* _ENTRIES SHOWN_
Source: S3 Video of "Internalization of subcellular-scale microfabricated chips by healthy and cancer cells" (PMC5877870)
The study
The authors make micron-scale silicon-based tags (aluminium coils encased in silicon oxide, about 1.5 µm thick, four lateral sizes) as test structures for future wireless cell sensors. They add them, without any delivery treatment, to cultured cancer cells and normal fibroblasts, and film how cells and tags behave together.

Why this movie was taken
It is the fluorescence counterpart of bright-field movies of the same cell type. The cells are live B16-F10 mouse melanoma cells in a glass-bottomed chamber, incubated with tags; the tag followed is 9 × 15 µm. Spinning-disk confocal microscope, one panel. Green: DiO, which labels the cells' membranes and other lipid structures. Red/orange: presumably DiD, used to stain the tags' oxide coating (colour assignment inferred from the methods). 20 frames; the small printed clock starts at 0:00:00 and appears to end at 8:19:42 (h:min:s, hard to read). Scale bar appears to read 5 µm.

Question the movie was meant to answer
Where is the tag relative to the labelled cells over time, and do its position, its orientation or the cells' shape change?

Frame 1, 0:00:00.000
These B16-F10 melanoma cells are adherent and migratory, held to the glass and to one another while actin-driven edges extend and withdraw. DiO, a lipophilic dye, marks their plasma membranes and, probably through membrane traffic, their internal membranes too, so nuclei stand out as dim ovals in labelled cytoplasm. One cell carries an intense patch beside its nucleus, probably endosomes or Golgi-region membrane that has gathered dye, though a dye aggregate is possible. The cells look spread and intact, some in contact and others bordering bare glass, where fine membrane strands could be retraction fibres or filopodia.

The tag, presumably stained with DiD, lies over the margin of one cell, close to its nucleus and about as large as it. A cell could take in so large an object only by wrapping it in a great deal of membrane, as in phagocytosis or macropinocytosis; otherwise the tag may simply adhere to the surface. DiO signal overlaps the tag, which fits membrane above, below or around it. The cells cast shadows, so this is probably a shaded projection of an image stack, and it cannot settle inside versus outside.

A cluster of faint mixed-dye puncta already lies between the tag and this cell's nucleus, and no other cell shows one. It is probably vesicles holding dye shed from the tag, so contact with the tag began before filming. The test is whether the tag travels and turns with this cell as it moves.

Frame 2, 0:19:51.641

---

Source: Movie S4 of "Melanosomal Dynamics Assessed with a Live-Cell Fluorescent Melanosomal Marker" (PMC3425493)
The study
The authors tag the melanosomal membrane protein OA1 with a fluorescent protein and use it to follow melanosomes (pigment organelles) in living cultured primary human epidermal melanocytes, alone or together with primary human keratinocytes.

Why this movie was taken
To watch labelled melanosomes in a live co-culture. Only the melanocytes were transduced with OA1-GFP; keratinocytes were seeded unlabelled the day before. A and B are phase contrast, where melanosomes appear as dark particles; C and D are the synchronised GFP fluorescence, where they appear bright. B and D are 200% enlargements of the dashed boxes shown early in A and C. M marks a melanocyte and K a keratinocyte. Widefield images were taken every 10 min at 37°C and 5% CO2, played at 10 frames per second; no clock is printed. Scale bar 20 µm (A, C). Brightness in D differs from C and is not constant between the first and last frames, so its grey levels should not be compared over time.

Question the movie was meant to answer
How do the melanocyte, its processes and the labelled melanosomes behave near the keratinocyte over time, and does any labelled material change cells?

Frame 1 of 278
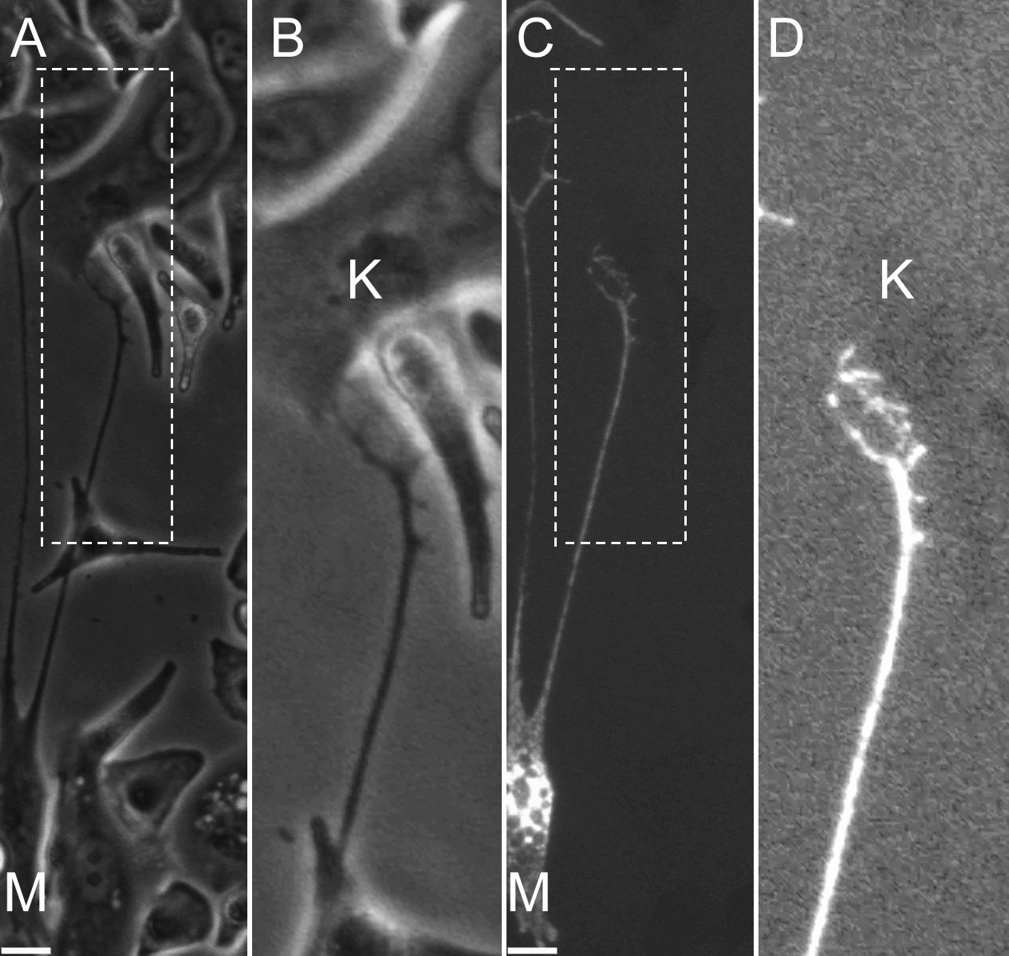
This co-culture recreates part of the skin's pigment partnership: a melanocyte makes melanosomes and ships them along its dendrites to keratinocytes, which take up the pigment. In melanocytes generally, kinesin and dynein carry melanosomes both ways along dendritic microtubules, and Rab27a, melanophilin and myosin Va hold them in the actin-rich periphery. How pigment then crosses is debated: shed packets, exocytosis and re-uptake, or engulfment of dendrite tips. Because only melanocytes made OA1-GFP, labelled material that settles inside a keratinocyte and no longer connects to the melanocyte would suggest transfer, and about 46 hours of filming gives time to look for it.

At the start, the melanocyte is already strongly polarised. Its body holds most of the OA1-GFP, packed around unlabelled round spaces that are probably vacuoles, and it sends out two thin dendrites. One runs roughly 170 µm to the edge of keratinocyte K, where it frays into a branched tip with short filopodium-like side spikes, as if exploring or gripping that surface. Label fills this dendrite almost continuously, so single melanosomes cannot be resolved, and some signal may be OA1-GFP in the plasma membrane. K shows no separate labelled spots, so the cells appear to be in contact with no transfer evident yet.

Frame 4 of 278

* _PROBLEM_
Throughout the data above, report every line that contains the string "Source".

* _RESPONSE BELOW_
Source: S3 Video of "Internalization of subcellular-scale microfabricated chips by healthy and cancer cells" (PMC5877870)
Source: Movie S4 of "Melanosomal Dynamics Assessed with a Live-Cell Fluorescent Melanosomal Marker" (PMC3425493)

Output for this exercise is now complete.